Université de Lorraine, INSERM, Centre d'Investigations Cliniques Plurithématique 1433, Inserm U1116, CHRU de Nancy and F-CRIN INI-CRCT, Nancy, France.
Department of Cardiology, Tokyo Medical University Hospital, Tokyo, Japan.
Eur J Heart Fail. 2024 May;26(5):1231-1241. doi: 10.1002/ejhf.3202. Epub 2024 Mar 25.
High left ventricular filling pressure increases left atrial volume and causes myocardial fibrosis, which may decrease with spironolactone. We studied clinical and proteomic characteristics associated with left atrial volume indexed by body surface area (LAVi), and whether LAVi influences the response to spironolactone on biomarker expression and clinical variables.
In the HOMAGE trial, where people at risk of heart failure were randomized to spironolactone or control, we analysed 421 participants with available LAVi and 276 proteomic measurements (Olink) at baseline, month 1 and 9 (mean age 73 ± 6 years; women 26%; LAVi 32 ± 9 ml/m). Circulating proteins associated with LAVi were also assessed in asymptomatic individuals from a population-based cohort (STANISLAS; n = 1640; mean age 49 ± 14 years; women 51%; LAVi 23 ± 7 ml/m). In both studies, greater LAVi was significantly associated with greater left ventricular masses and volumes. In HOMAGE, after adjustment and correction for multiple testing, greater LAVi was associated with higher concentrations of matrix metallopeptidase-2 (MMP-2), insulin-like growth factor binding protein-2 (IGFBP-2) and N-terminal pro-B-type natriuretic peptide (NT-proBNP) (false discovery rates [FDR] <0.05). These associations were externally replicated in STANISLAS (all FDR <0.05). Among these biomarkers, spironolactone decreased concentrations of MMP-2 and NT-proBNP, regardless of baseline LAVi (p > 0.10). Spironolactone also significantly reduced LAVi, improved left ventricular ejection fraction, lowered E/e', blood pressure and serum procollagen type I C-terminal propeptide (PICP) concentration, a collagen synthesis marker, regardless of baseline LAVi (p > 0.10).

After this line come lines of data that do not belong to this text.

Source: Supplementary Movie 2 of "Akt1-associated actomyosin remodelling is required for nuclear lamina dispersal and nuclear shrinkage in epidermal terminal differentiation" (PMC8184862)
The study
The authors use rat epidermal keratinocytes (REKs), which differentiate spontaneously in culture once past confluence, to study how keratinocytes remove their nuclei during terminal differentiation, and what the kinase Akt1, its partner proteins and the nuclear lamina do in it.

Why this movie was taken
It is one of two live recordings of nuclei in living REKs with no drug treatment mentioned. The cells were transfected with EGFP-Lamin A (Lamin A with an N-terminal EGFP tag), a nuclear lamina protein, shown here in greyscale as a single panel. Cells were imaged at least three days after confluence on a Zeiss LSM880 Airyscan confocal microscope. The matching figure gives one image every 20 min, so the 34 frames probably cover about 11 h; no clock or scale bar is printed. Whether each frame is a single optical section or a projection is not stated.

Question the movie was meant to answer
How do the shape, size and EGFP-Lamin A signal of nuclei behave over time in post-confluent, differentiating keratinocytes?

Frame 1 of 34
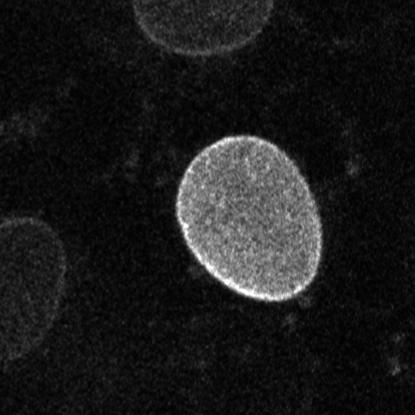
These keratinocytes are at the stage when they may be starting to dispose of their own nuclei. In the epidermis, cells moving toward the surface pack themselves with keratin, build a cornified envelope and lose the nucleus; confluent REK cultures carry out a version of this programme without added signals. The nucleus must first yield its lamina, a meshwork of A- and B-type lamins beneath the inner nuclear membrane that sets nuclear shape and stiffness and anchors chromatin. In other cells, Akt can phosphorylate lamin A and so affect its turnover, which is why the kinase is of interest here. EGFP-Lamin A lets us ask whether the lamina stays whole, deforms or is lost.

For now the central nucleus looks intact: a smooth oval with a continuous lamin rim, no blebs or gaps, and at most a slight irregularity on one flank. The rim is stronger along one side, perhaps through uneven lamina or its tilt to the focal plane. Signal across the interior probably combines nucleoplasmic lamin A with lamina above or below focus. Two neighbouring nuclei carry the same rim far more faintly, most simply because transfected cells express different amounts; dimness alone does not show that they are further along in differentiation.

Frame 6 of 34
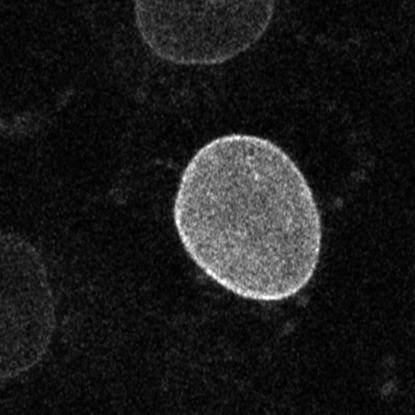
The lamina of the central nucleus holds steady over what is probably about 100 min: its outline, size and continuous rim are essentially unchanged, and the small irregularity on its flank has gone, so that was not the start of a breach. If dismantling has begun in this cell, it has not yet reached the lamina's overall structure.

Inside the nucleus, near one pole, a short lamin A-positive streak recurs in the same place, at times ending in a bright dot. It is probably a narrow fold or invagination of the envelope passing through focus. Such infoldings occur in many healthy nuclei, so it need not signal breakdown.

The neighbours are less still. Both dim nuclei shift while the central one stays put, so their cells or nuclei are moving within the layer. The nearer one also flattens along the edge facing the central cell, perhaps from local cytoskeletal or neighbour pressure, or from a change in tilt.

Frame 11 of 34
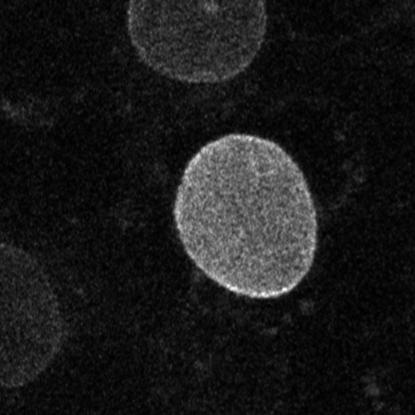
The central nucleus still keeps a closed lamina, but its rim now stands out less from the interior, most clearly along the flank where it had been strongest. Lamin A leaving the polymerised meshwork for the nucleoplasm would reduce that contrast, and Akt phosphorylation could promote this. The interior does not brighten to match, however, so a small focus or tilt change, or bleaching, is at least as likely. The outline is slightly less smooth and perhaps marginally smaller, too little to call shrinkage.

The internal streak persists near the same pole, sharpening into a short line and then appearing bent or branched. Its persistence over probably more than an hour favours a stable envelope fold over a passing lamin aggregate.

The nearer neighbour moves toward the central nucleus and its flattened edge rounds out again, so that deformation was reversible. A lamin A-positive spot enters view within it, perhaps another infolding. The other neighbour also shifts inward, consistent with continuing rearrangement in the layer.

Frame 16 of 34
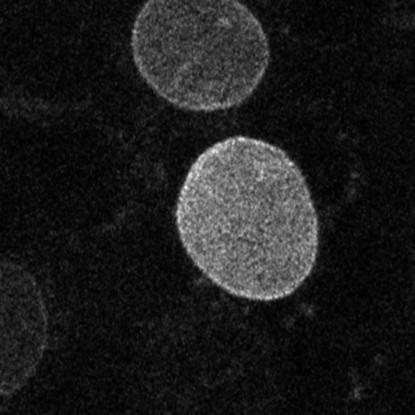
The central nucleus keeps its lamina closed and its size unchanged, so there is still no shrinkage or breach; the slight shrinkage considered earlier has not continued. Its rim now differs even less from the interior, which looks somewhat brighter than before. That makes bleaching a poor sole explanation, but it does not establish lamin A release into the nucleoplasm: a section nearer the upper or lower lamina would look the same. The fold near its pole fades and returns as a diffuse patch, fitting an infolding that drifts through focus.

The nearer neighbour begins to gain lamin A signal, its rim and interior rising by roughly half while the dimmest nucleus stays level. Rising EGFP-Lamin A or more lamina entering focus could explain this; a change in illumination would have lifted both. It also advances steadily, roughly halving the gap between the two nuclei, while staying rounded. Its lamin A-positive spot travels with it but shifts relative to the rim, and a faint streak appears, probably because the nucleus is turning or tilting. The dimmest nucleus reverses its inward drift and retreats. These movements probably reflect cell migration or cytoskeletal pulling on nuclei, not lamina breakdown.

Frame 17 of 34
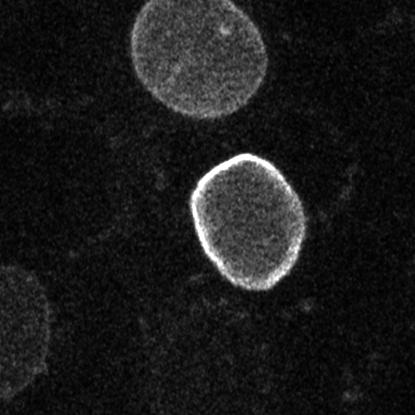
The central nucleus abruptly contracts. Within a single interval, probably about 20 min, it loses roughly a third of its area in this view, and its smooth oval becomes angular. Its lamin A rim turns bright and thick while the interior dims, yet the lamina shows no visible breach. The neighbours keep their size and show no comparable brightening, so a change in illumination or focus across the whole field is unlikely to explain the contraction.

The outline shortens by only about a fifth, too little for simple crowding of lamin A to explain so bright a rim. The lamina has probably also wrinkled, or the nucleus has rounded up as flattening tension fell, leaving steeper sides and a top and bottom farther from focus. In a human epidermal equivalent, nuclei of cornifying cells grew taller and shrank in the plane within minutes (PMC7099034). True volume loss is also possible; one section cannot separate these. Nuclear removal could begin this way, though stress or early death would look similar.

A very faint haze rises at the same moment, most strongly beside this nucleus. Some soluble EGFP-Lamin A may have escaped, but a small shift in the layer could also add haze.

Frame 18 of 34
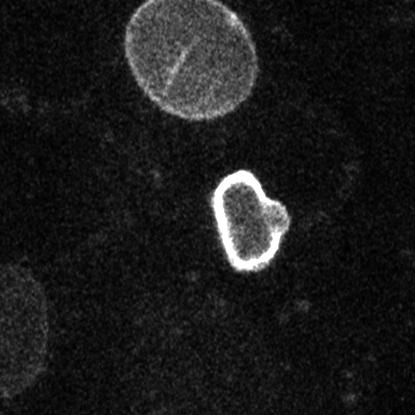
The central nucleus collapses further and its lamina now yields at one point. In this single interval it loses about half its remaining sectional area, reaching roughly a third of its size before contraction began. Rounding alone would require it to grow at least three times taller, so real volume loss, by water leaving and probably chromatin compacting, is now the likelier explanation. The lamin A rim thickens and saturates as the envelope shortens, fitting a crowded, pleated lamina.

On one flank, where the rim was already weaker, a small bleb bulges through an interruption in the thick rim. Its edge is much fainter, and its contents look continuous with the interior. Contents are probably being pushed through a thinned patch of lamina. No concentrated lamin A plume leaves the bleb, but the faint haze around the nucleus rises again, so a small leak through the envelope is possible and a closed envelope is not proven. In cornifying cells of a human epidermal equivalent, DNA leaked from the nucleus within minutes of cell flattening (PMC7099034). Developmental removal and cell death both remain possible.

The nearer neighbour keeps its size; its streak sharpens into a long line, supporting an envelope fold.

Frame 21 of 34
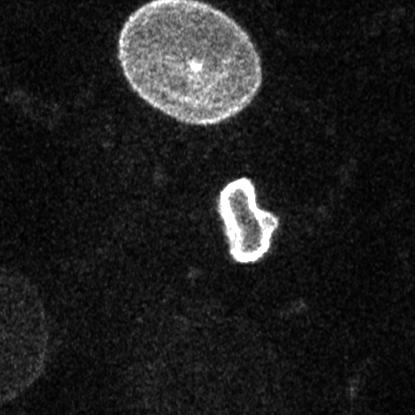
The collapse of the central nucleus is slowing, as if its contents were nearing a limit of compaction. It loses roughly a third of its remaining sectional area over probably an hour, most of it in the first 20 min, and narrows more than it shortens into a waisted rod. Its lamin A rim stays saturated and thick. A fine dark seam now splits the rim near one end, as expected if slack lamina is folding back on itself.

The bleb shrinks with the nucleus, gaining a brighter edge and a narrower link to the interior, so the thin patch was not the start of progressive rupture. Falling pressure or lamina closing around its neck could explain this. The surrounding haze stays faint, so the visible lamina is mainly being compacted, not dispersed; saturation would hide a modest loss.

The nearer neighbour does not shrink, but its lamin A signal rises through every frame, to nearly double its starting level in both rim and interior. Because its size is kept, crowding cannot explain this; new EGFP-Lamin A or more lamina in focus could. Its streaks change orientation and position between frames, and a small point on its edge appears only once. Its envelope folds are therefore less stable than I suggested, or the nucleus is turning.

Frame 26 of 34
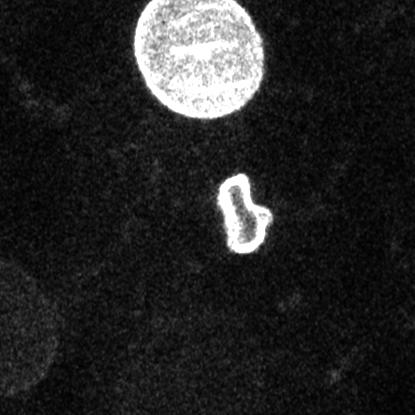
The central nucleus has settled into a compact, stable form. Over probably 100 min it shortens only slightly, keeping its waisted rod shape, thick lamin A rim and small closed bleb. Collapse was fast but disposal is not: the lamina, though compacted, persists for now, perhaps because cross-linked or crowded lamins are slow to degrade.

The nearer neighbour keeps brightening throughout the interval, in both its rim and interior, while the dimmest nucleus stays level, so altered illumination is unlikely. Only in the last two frames does the nucleus become rounder and about a tenth narrower, well after the brightening is under way, so crowding cannot be its cause. Rising EGFP-Lamin A or lamina entering focus may contribute. Its streaks widen into near-parallel bands around a persistent central spot and change orientation between frames, probably a slackening envelope folding as the nucleus turns. This could precede collapse, but the central nucleus showed no such banding beforehand, and this one still has a smooth outline.

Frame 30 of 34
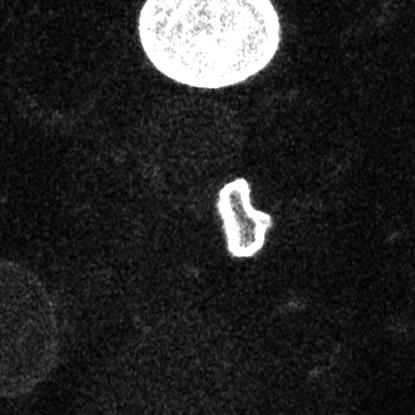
The nearer neighbour is brightening without collapsing. Over probably 80 min its lamin A signal rises step by step until much of its interior approaches saturation, while its closed outline stays smooth and becomes about a tenth wider. That reverses the narrowing I read as a possible slackening before collapse, and crowding of lamin A by shrinkage cannot explain the brightening. Rising EGFP-Lamin A, flattening that brings upper and lower lamina into the section, or a focus shift remain possible. The envelope bands first tilt into two parallel lines, then blend into the bright interior. The nucleus also retreats from the central one and partly leaves view, so its full area cannot be judged.

The central nucleus remains a compact rod with a thick lamin A rim. Its bleb stays attached but its interior becomes less distinct, probably through lamina filling in or small focus changes. The compacted lamina shows no dispersal or removal, so its disposal remains slow.

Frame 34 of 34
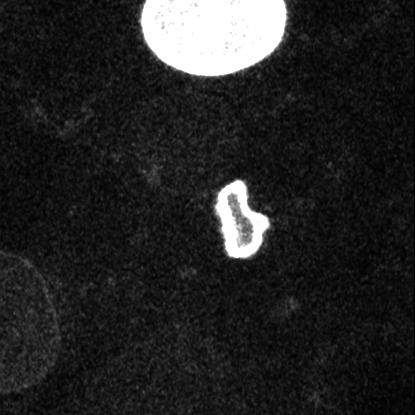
The collapsed central nucleus ends the movie as a compact remnant with its lamina still present, probably more than five hours after contraction began. Its outline barely changes, but the lamin A rim thickens inward, narrowing the dimmer interior, and the bleb fills to saturation. Folded lamina may be packing more tightly, although a small focus shift could contribute, since the dimmest nucleus's rim also sharpens. No lamin A is seen dispersing, so the movie shows rapid compaction without completed removal.

The nearer neighbour, apart from a brief dip, keeps brightening until almost all its visible area saturates. It stays large and smooth while retreating farther out of view. Rising EGFP-Lamin A or more lamina in focus remains possible; saturation now hides its internal folds. A small pointed protrusion appears on its edge once and is gone one frame later, perhaps a brief tug by the cytoskeleton or a transient bulge, without progressing to collapse. High lamin A signal alone therefore does not identify a collapsing nucleus.

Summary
Keratinocytes completing differentiation must dispose of a nucleus held in shape by its lamina. Times assume 20 min per frame. For about 5 h (frames 1–16) the central nucleus kept a closed, smooth lamina while its neighbours shifted within the layer. It then contracted abruptly at about 5.3 h (frame 17). By about 5.7 h its sectional area was about a third of the starting value, its lamin A rim was thick and saturated, and a bleb bulged through a weak stretch of rim. Water loss and chromatin compaction, with pleating of the lamina, probably explain this. Shrinkage slowed by about 6.7 h, leaving a compact rod of roughly one-fifth the original area, which eased to one-sixth and persisted to 11 h. Lamin A was mainly compacted; a faint haze that rose around the nucleus as it collapsed may be a small leak. From about 3.5 h, before the collapse, the nearer neighbour brightened continuously but stayed large and smooth. The dimmest nucleus moved without collapsing.

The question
The movie answers this partly. One nucleus stays stable (frames 1–16), collapses mostly within two intervals (frames 17–18), shrinks more slowly to frame 21 and then persists as a lamin A-rich remnant (frames 26–34). Its shape goes from oval to angular to a waisted rod with a bleb. Its rim brightens as its interior first dims. The nearer neighbour brightens without collapse (from about frame 11 to 34), so signal and size need not change together. In the paper's companion recording, a nucleus likewise brightens about sixfold from about 4 h without collapsing. Only one nucleus collapses, without a differentiation or death marker, so developmental removal is not established. Saturation and unknown optical sectioning prevent measurement of total lamin A or volume. Complete removal is not seen.

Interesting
The bleb emerged where the rim was already weaker, then stayed attached and gained lamin A signal. The lamina may have a local weak point that later closes over. I am confident of the bleb and its persistence, but not of the mechanism. The haze that rose at the same time could be leaked EGFP-Lamin A or a small focus shift. In a human epidermal equivalent, DNA leaked from nuclei within minutes of cell flattening (PMC7099034). Imaging a soluble nuclear reporter with lamin B1 and DNA, in three dimensions, would test for rupture and leakage.

The neighbour's lamin A signal rose greatly without collapse. This could reflect increased expression, slower turnover or more lamina entering focus. The brightening is clear; its cause is uncertain. Its similar onset in the companion recording hints at a shared cause, such as the reporter's expression or the culture conditions. Unsaturated z-stacks, with a second nuclear marker and a translation block, would separate these.

Collapse was fast, yet the compacted lamina lasted over five hours in almost the same place and orientation. Compaction and degradation may be separate steps, with the remnant held by keratin. The timing is clear for one nucleus; the anchoring is a guess. Longer imaging with keratin and caspase reporters, and Akt1 or protease inhibition, would test this.

In individuals without heart failure, LAVi was associated with MMP-2, IGFBP-2 and NT-proBNP. Spironolactone reduced these biomarker concentrations as well as LAVi and PICP, irrespective of left atrial size.
左心室充盈压升高会增加左心房容积并导致心肌纤维化,而螺内酯可能会降低这种情况的发生。我们研究了与左心房容积指数(LAVi)相关的临床和蛋白质组学特征,以及 LAVi 是否会影响螺内酯对生物标志物表达和临床变量的反应。

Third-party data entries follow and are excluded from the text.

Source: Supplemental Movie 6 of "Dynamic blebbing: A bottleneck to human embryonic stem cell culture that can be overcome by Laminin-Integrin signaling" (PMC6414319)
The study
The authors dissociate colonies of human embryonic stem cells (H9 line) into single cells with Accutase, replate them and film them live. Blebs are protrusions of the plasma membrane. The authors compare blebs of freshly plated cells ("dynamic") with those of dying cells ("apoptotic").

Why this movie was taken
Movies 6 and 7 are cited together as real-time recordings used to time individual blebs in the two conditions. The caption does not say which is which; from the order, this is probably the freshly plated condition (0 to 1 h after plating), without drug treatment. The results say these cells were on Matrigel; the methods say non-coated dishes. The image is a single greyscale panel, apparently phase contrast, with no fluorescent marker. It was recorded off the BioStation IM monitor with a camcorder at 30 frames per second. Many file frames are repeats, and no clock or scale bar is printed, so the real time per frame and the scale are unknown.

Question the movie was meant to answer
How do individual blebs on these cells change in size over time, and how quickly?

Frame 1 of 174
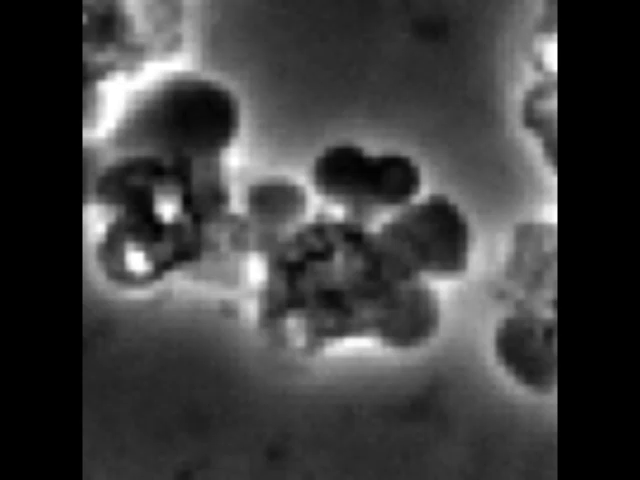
These are human embryonic stem cells recently separated from their colony, and at least two of them appear to be caught in the middle of blebbing. The central cell has a granular body, where organelles are packed, ringed by several smooth, rounded lobes. The neighbouring cell bears a large, smooth, phase-dark lobe above a body containing bright spots, possibly vacuoles or refractile granules. The lobes' even texture suggests blebs filled mainly with cytosol and few organelles, though a single frame cannot exclude adjoining cells or detached fragments, especially for the paired dark lobes above the central cell.

In other work, dissociating these cells removes E-cadherin contacts and raises Rho/ROCK signalling, so myosin II over-contracts the actin cortex. Pressure then drives cytosol out wherever the membrane peels from the cortex or the cortex breaks. A bleb stops growing as actin reassembles beneath its membrane, and myosin pulls it back, typically expanding over seconds to tens of seconds and retracting more slowly. Dying cells can also bleb through caspase-activated ROCK1.

The movie asks whether individual blebs complete this cycle, and how fast. The variety of lobe sizes is compatible with unsynchronised blebs, but neither growth nor retraction, nor the cells' viability, can be judged yet.

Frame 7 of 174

在心力衰竭高危人群的 HOMAGE 试验中,我们将参与者随机分为螺内酯组或对照组,分析了基线时、第 1 个月和第 9 个月有 LAVi 数据和 276 项蛋白质组学测量数据(Olink)的 421 名参与者(平均年龄 73±6 岁;女性占 26%;LAVi 为 32±9ml/m²)。我们还在一个基于人群的队列(STANISLAS)中评估了与无症状个体的 LAVi 相关的循环蛋白(n=1640;平均年龄 49±14 岁;女性占 51%;LAVi 为 23±7ml/m²)。在这两项研究中,更大的 LAVi 与更大的左心室质量和容积显著相关。在 HOMAGE 研究中,经过调整和多重检验校正后,更大的 LAVi 与更高浓度的基质金属蛋白酶-2(MMP-2)、胰岛素样生长因子结合蛋白-2(IGFBP-2)和 N 末端 pro-B 型利钠肽(NT-proBNP)相关(错误发现率[FDR] <0.05)。这些关联在 STANISLAS 中得到了外部验证(所有 FDR<0.05)。在这些生物标志物中,螺内酯降低了 MMP-2 和 NT-proBNP 的浓度,与基线 LAVi 无关(p>0.10)。螺内酯还显著降低了 LAVi,改善了左心室射血分数,降低了 E/e'、血压和血清原胶原 I C 端前肽(PICP)浓度,这是一种胶原蛋白合成标志物,与基线 LAVi 无关(p>0.10)。
在没有心力衰竭的个体中,LAVi 与 MMP-2、IGFBP-2 和 NT-proBNP 相关。螺内酯降低了这些生物标志物的浓度以及 LAVi 和 PICP,而与左心房大小无关。